WORK TO COMPLETE
Reproduce the listing in full. Omit the pictures.

==================================================

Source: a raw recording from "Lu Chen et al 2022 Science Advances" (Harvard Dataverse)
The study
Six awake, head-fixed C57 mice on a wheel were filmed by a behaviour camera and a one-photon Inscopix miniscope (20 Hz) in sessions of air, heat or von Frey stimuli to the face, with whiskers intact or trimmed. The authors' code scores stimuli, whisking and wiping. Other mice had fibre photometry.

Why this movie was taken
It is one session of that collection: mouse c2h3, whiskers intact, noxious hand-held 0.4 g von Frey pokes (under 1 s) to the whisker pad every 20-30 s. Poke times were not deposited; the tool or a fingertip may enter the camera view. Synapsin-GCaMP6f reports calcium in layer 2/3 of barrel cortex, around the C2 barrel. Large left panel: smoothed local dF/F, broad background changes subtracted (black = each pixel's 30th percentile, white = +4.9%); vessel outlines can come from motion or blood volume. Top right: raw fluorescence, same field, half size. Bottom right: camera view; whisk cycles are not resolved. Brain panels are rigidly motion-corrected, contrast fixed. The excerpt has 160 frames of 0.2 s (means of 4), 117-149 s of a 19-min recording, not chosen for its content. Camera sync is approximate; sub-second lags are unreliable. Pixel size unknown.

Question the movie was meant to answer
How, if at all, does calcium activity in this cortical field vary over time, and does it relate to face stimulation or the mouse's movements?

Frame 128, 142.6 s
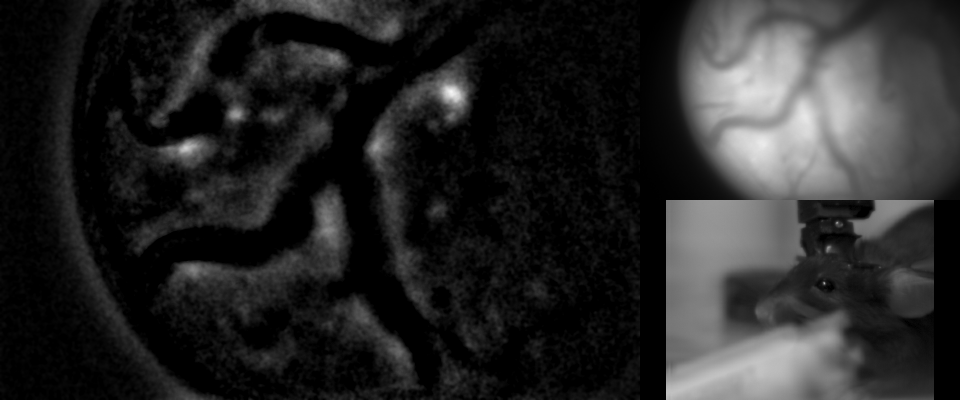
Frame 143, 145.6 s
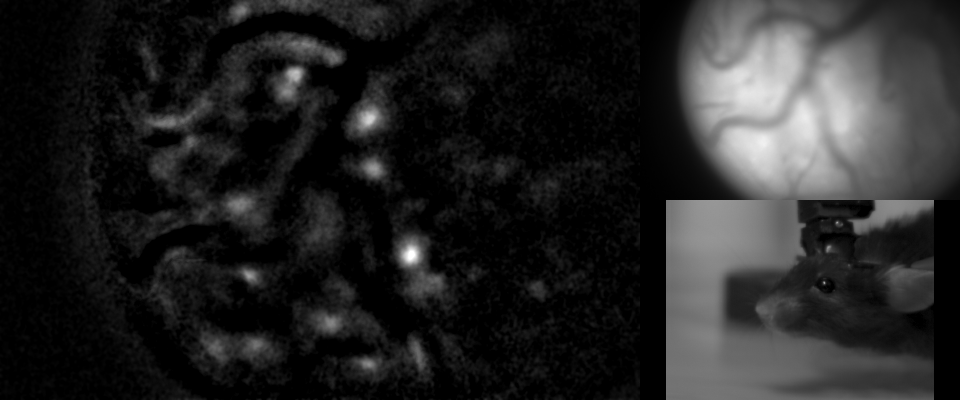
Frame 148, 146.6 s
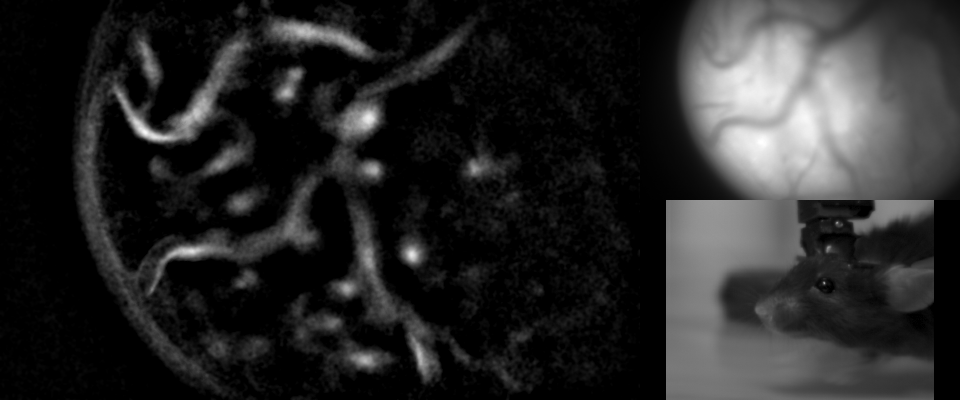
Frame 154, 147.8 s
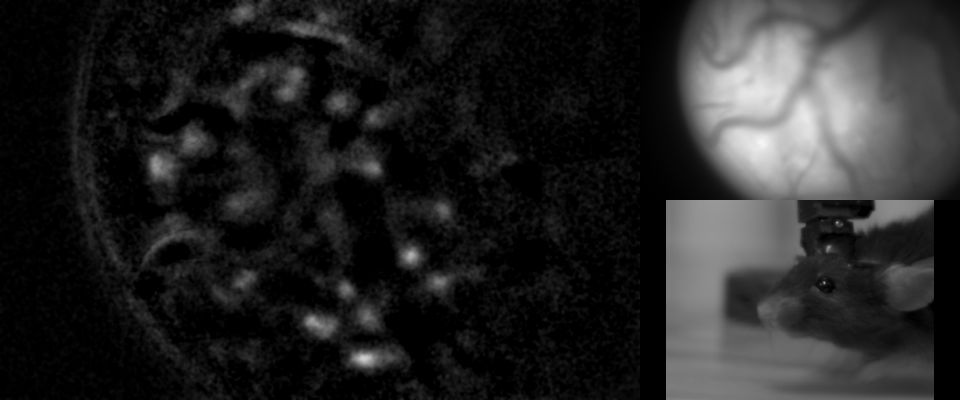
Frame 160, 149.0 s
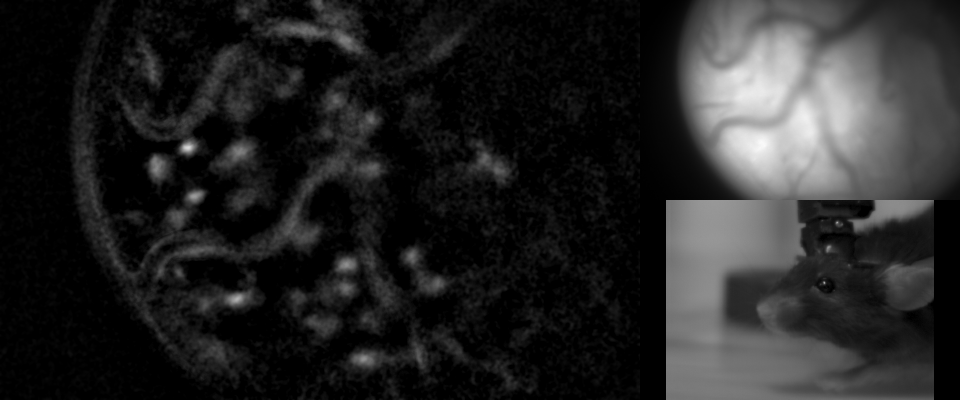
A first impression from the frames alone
Vessel contrast flips too fast, and during stepping, to be simple locomotion-driven dilation. Frames: vessels go from fully dark (144.4 s) to bright (146.6-147.0 s), almost vanish by 147.8 s, are dark at 148.2 s and bright again by 149.0 s, with stepping throughout. They are also bright at 118.8 s during stepping, and brighten from 131.3 s about when the wheel stops rather than clearly after it. This weakens the summary's rule that darkening follows movement by about a second. Established: functional arterial dilation usually takes a second or more, and venous volume is slower still. Inference: a faster process is mixed in. It could be intracranial pressure squeezing surface veins as the trunk tenses, axial brain motion changing focus, or fast vasomotion. If so, the field-wide fluorescence swings partly report body mechanics.

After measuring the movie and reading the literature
Fast vessel flicker is probably ordinary vessel widening
Surface vessels in this mouse's cortex darken and brighten every few seconds while it walks, and their measured width changes with the brightness at a speed like published vessel dilation, although what drives each swing was not tested.

What was not tested comes first: nothing here identifies what drives each swing. There is no pressure, muscle, reflectance or calcium-independent signal, and the excerpt (4-frame means, 32 s of 19 min) offers one flagged episode in one mouse.

The vessels do swing between dark and bright while the mouse steps. The raw vessel-to-tissue ratio goes from -3.5% at 144.0 s to +1.75% at 146.8 s, -1.0% at 148.2 s and +0.27% at 149.0 s, well above noise. The reader overstates the end: the second dark phase is shallow, and the clipped panel turns small crossings into flips. Half-cycles last 2.8 and 1.4 s. The bright plateau starts at about 133.3 s, after the limbs stop; 131.7 s is a brief separate swing.

Vessel calibre is the best reading. Depth and width rise and fall together in 6 of 6 movies, with a model-free width agreeing in 4 of 4 segments. Simulated haze or darkening barely alters width, and blur makes vessels wider but shallower, the wrong sign, in 6 of 6 movies. Averaging or display cannot create the raw width change.

Evidence against a pure calibre account is reported too. In this movie a haze-insensitive focus index follows vessel depth (r -0.87), and the lens edge moves half a pixel. By rough scaling this is too small to explain a 9% width change, and its sign differs among movies, but some motion is probably mixed in.

The speed is ordinary. Awake pial arteries reach maximum diameter 1.3-2 s after a 0.3 s whisker stimulus, by 7.5% (PMC7481125). Vessels are wider when moving than when still in 5 of 5 movies with still epochs, and deepest at 123.6-124.9 s in 6 of 6 within 118-131 s. Pokes were not timed, so stimulus-locking is inferred.

Body mechanics are not required but not excluded. At rest this mouse's vessel depth still varies by 5.6%, yet that is far below the flagged 31%, and it correlates with tiny camera motion at some lags. A pressure component would also narrow veins.

I withdraw any claim that calcium leads dilation by about 2 s: random windows give the same 1.8 s, and the lead beat a shift null in only 4 of 6 movies.

The reader is right that a strict one-second rule fails and that field fluorescence is likely partly not calcium. That caveat is known: activity-independent GFP shows haemodynamic occlusion of similar size. The source paper was not found; the record's captions only warn of vessel outlines.

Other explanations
1. Display clipping/averaging alone: excluded as sole cause, since raw panel and width show it. It exaggerates abruptness. Spots in the dF/F panel track vessel depth at about zero lag in c2h3 (r 0.77), so they may be partly contaminated.
2. Axial motion/defocus as main cause: about 7%. FOR: focus index r -0.87 in c2h3, and -0.81 in c2h4; fine texture amplitude r 0.98; lens edge shift r 0.72. AGAINST: blur would make vessels shallower when wider; focus-index sign is inconsistent across movies (-0.87, 0.01, -0.56, 0.71, 0.10, -0.81). A small motion part is likely in this movie. Better focus plus added haze could in principle mimic narrow-and-shallow.
3. Haze or brightness change alone: about 5%; cannot change width.
4. Intracranial pressure squeezing veins while the trunk tenses: about 10% as main driver at 144-149 s; width cannot exclude it since squeezing narrows vessels. AGAINST: vessels are wider when moving (5 of 5); slower or smaller fluctuations persist at rest. FOR: resting depth also correlates with tiny camera motion at some lag (r up to 0.64, 0.59, 0.72 in the three movies, uncorrected best lags on short stretches), so rest does not prove independence from the body.
5. Strict movement-then-1-s darkening: too simple here; contrast varies while stepping continues. Paw motion to depth in c2h3 123-139 s: r 0.88 at lag 0; back motion r 0.83 at 1.0 s.

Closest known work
Nearest: PMC7481125 (opened, passages): awake pial artery dilation peaks at 1.3-2 s, 7.5%. Same speed and size; differs: OCT, brief whisker stimulus, still mice, arteries only.
PMC12119086 (opened, passages): GFP control shows haemodynamic occlusion as large as activity signals, linked to vessel cross-section and behaviour. Same principle; differs: V1/ACC, two-photon and widefield.
PMC11931294 (opened, passages): locomotion gives an early HbT fall in a large draining vein before rises in barrel-cortex vessels; cites pressure rising with locomotion. Differs: locomotion onset averages, reflectance imaging.
PMC12361817 (opened, passages): transient 0.05-0.25 Hz vasomotion in awake mice, artery-to-vein delay about 0.33 s. Differs: speckle; weakest in veins.
Not opened: PMC4181491 (opening only): most dural vessels constrict in locomotion.
Left as new: only that this miniscope recording shows such swings within one bout of stepping; no new mechanism.

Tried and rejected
Fluorescence-to-vessel lag near the pokes: withdrawn. My windows alone yield 1.8 s on average (null mean 1.80, sd 1.46 s); near the second poke it was 2.6, 2.2, -2.8, 3.0, 1.4, -1.0 s. Fluorescence leading depth beat circular shifts in 4 of 6 movies, failed in c2h2 and c2h4 (p 0.31, 0.58), and mismatched movies often matched as well: not evidence of neural drive.
Whole-field sharpness: mirrors vessel contrast (r -0.98). Scale change: sd 0.07%, r -0.46. Movement correlation during stepping only: about 30 frames in the flagged window, inconsistent sign and lag. Spot calcium in the dF/F panel: contaminated. Wheel motion while the tool is in view: contaminated; poke times unverified, especially c2h2.

==================================================

EXERCISE ANSWER
Source: a raw recording from "Lu Chen et al 2022 Science Advances" (Harvard Dataverse)
The study
Six awake, head-fixed C57 mice on a wheel were filmed by a behaviour camera and a one-photon Inscopix miniscope (20 Hz) in sessions of air, heat or von Frey stimuli to the face, with whiskers intact or trimmed. The authors' code scores stimuli, whisking and wiping. Other mice had fibre photometry.

Why this movie was taken
It is one session of that collection: mouse c2h3, whiskers intact, noxious hand-held 0.4 g von Frey pokes (under 1 s) to the whisker pad every 20-30 s. Poke times were not deposited; the tool or a fingertip may enter the camera view. Synapsin-GCaMP6f reports calcium in layer 2/3 of barrel cortex, around the C2 barrel. Large left panel: smoothed local dF/F, broad background changes subtracted (black = each pixel's 30th percentile, white = +4.9%); vessel outlines can come from motion or blood volume. Top right: raw fluorescence, same field, half size. Bottom right: camera view; whisk cycles are not resolved. Brain panels are rigidly motion-corrected, contrast fixed. The excerpt has 160 frames of 0.2 s (means of 4), 117-149 s of a 19-min recording, not chosen for its content. Camera sync is approximate; sub-second lags are unreliable. Pixel size unknown.

Question the movie was meant to answer
How, if at all, does calcium activity in this cortical field vary over time, and does it relate to face stimulation or the mouse's movements?

Frame 128, 142.6 s
Frame 143, 145.6 s
Frame 148, 146.6 s
Frame 154, 147.8 s
Frame 160, 149.0 s
A first impression from the frames alone
Vessel contrast flips too fast, and during stepping, to be simple locomotion-driven dilation. Frames: vessels go from fully dark (144.4 s) to bright (146.6-147.0 s), almost vanish by 147.8 s, are dark at 148.2 s and bright again by 149.0 s, with stepping throughout. They are also bright at 118.8 s during stepping, and brighten from 131.3 s about when the wheel stops rather than clearly after it. This weakens the summary's rule that darkening follows movement by about a second. Established: functional arterial dilation usually takes a second or more, and venous volume is slower still. Inference: a faster process is mixed in. It could be intracranial pressure squeezing surface veins as the trunk tenses, axial brain motion changing focus, or fast vasomotion. If so, the field-wide fluorescence swings partly report body mechanics.

After measuring the movie and reading the literature
Fast vessel flicker is probably ordinary vessel widening
Surface vessels in this mouse's cortex darken and brighten every few seconds while it walks, and their measured width changes with the brightness at a speed like published vessel dilation, although what drives each swing was not tested.

What was not tested comes first: nothing here identifies what drives each swing. There is no pressure, muscle, reflectance or calcium-independent signal, and the excerpt (4-frame means, 32 s of 19 min) offers one flagged episode in one mouse.

The vessels do swing between dark and bright while the mouse steps. The raw vessel-to-tissue ratio goes from -3.5% at 144.0 s to +1.75% at 146.8 s, -1.0% at 148.2 s and +0.27% at 149.0 s, well above noise. The reader overstates the end: the second dark phase is shallow, and the clipped panel turns small crossings into flips. Half-cycles last 2.8 and 1.4 s. The bright plateau starts at about 133.3 s, after the limbs stop; 131.7 s is a brief separate swing.

Vessel calibre is the best reading. Depth and width rise and fall together in 6 of 6 movies, with a model-free width agreeing in 4 of 4 segments. Simulated haze or darkening barely alters width, and blur makes vessels wider but shallower, the wrong sign, in 6 of 6 movies. Averaging or display cannot create the raw width change.

Evidence against a pure calibre account is reported too. In this movie a haze-insensitive focus index follows vessel depth (r -0.87), and the lens edge moves half a pixel. By rough scaling this is too small to explain a 9% width change, and its sign differs among movies, but some motion is probably mixed in.

The speed is ordinary. Awake pial arteries reach maximum diameter 1.3-2 s after a 0.3 s whisker stimulus, by 7.5% (PMC7481125). Vessels are wider when moving than when still in 5 of 5 movies with still epochs, and deepest at 123.6-124.9 s in 6 of 6 within 118-131 s. Pokes were not timed, so stimulus-locking is inferred.

Body mechanics are not required but not excluded. At rest this mouse's vessel depth still varies by 5.6%, yet that is far below the flagged 31%, and it correlates with tiny camera motion at some lags. A pressure component would also narrow veins.

I withdraw any claim that calcium leads dilation by about 2 s: random windows give the same 1.8 s, and the lead beat a shift null in only 4 of 6 movies.

The reader is right that a strict one-second rule fails and that field fluorescence is likely partly not calcium. That caveat is known: activity-independent GFP shows haemodynamic occlusion of similar size. The source paper was not found; the record's captions only warn of vessel outlines.

Other explanations
1. Display clipping/averaging alone: excluded as sole cause, since raw panel and width show it. It exaggerates abruptness. Spots in the dF/F panel track vessel depth at about zero lag in c2h3 (r 0.77), so they may be partly contaminated.
2. Axial motion/defocus as main cause: about 7%. FOR: focus index r -0.87 in c2h3, and -0.81 in c2h4; fine texture amplitude r 0.98; lens edge shift r 0.72. AGAINST: blur would make vessels shallower when wider; focus-index sign is inconsistent across movies (-0.87, 0.01, -0.56, 0.71, 0.10, -0.81). A small motion part is likely in this movie. Better focus plus added haze could in principle mimic narrow-and-shallow.
3. Haze or brightness change alone: about 5%; cannot change width.
4. Intracranial pressure squeezing veins while the trunk tenses: about 10% as main driver at 144-149 s; width cannot exclude it since squeezing narrows vessels. AGAINST: vessels are wider when moving (5 of 5); slower or smaller fluctuations persist at rest. FOR: resting depth also correlates with tiny camera motion at some lag (r up to 0.64, 0.59, 0.72 in the three movies, uncorrected best lags on short stretches), so rest does not prove independence from the body.
5. Strict movement-then-1-s darkening: too simple here; contrast varies while stepping continues. Paw motion to depth in c2h3 123-139 s: r 0.88 at lag 0; back motion r 0.83 at 1.0 s.

Closest known work
Nearest: PMC7481125 (opened, passages): awake pial artery dilation peaks at 1.3-2 s, 7.5%. Same speed and size; differs: OCT, brief whisker stimulus, still mice, arteries only.
PMC12119086 (opened, passages): GFP control shows haemodynamic occlusion as large as activity signals, linked to vessel cross-section and behaviour. Same principle; differs: V1/ACC, two-photon and widefield.
PMC11931294 (opened, passages): locomotion gives an early HbT fall in a large draining vein before rises in barrel-cortex vessels; cites pressure rising with locomotion. Differs: locomotion onset averages, reflectance imaging.
PMC12361817 (opened, passages): transient 0.05-0.25 Hz vasomotion in awake mice, artery-to-vein delay about 0.33 s. Differs: speckle; weakest in veins.
Not opened: PMC4181491 (opening only): most dural vessels constrict in locomotion.
Left as new: only that this miniscope recording shows such swings within one bout of stepping; no new mechanism.

Tried and rejected
Fluorescence-to-vessel lag near the pokes: withdrawn. My windows alone yield 1.8 s on average (null mean 1.80, sd 1.46 s); near the second poke it was 2.6, 2.2, -2.8, 3.0, 1.4, -1.0 s. Fluorescence leading depth beat circular shifts in 4 of 6 movies, failed in c2h2 and c2h4 (p 0.31, 0.58), and mismatched movies often matched as well: not evidence of neural drive.
Whole-field sharpness: mirrors vessel contrast (r -0.98). Scale change: sd 0.07%, r -0.46. Movement correlation during stepping only: about 30 frames in the flagged window, inconsistent sign and lag. Spot calcium in the dF/F panel: contaminated. Wheel motion while the tool is in view: contaminated; poke times unverified, especially c2h2.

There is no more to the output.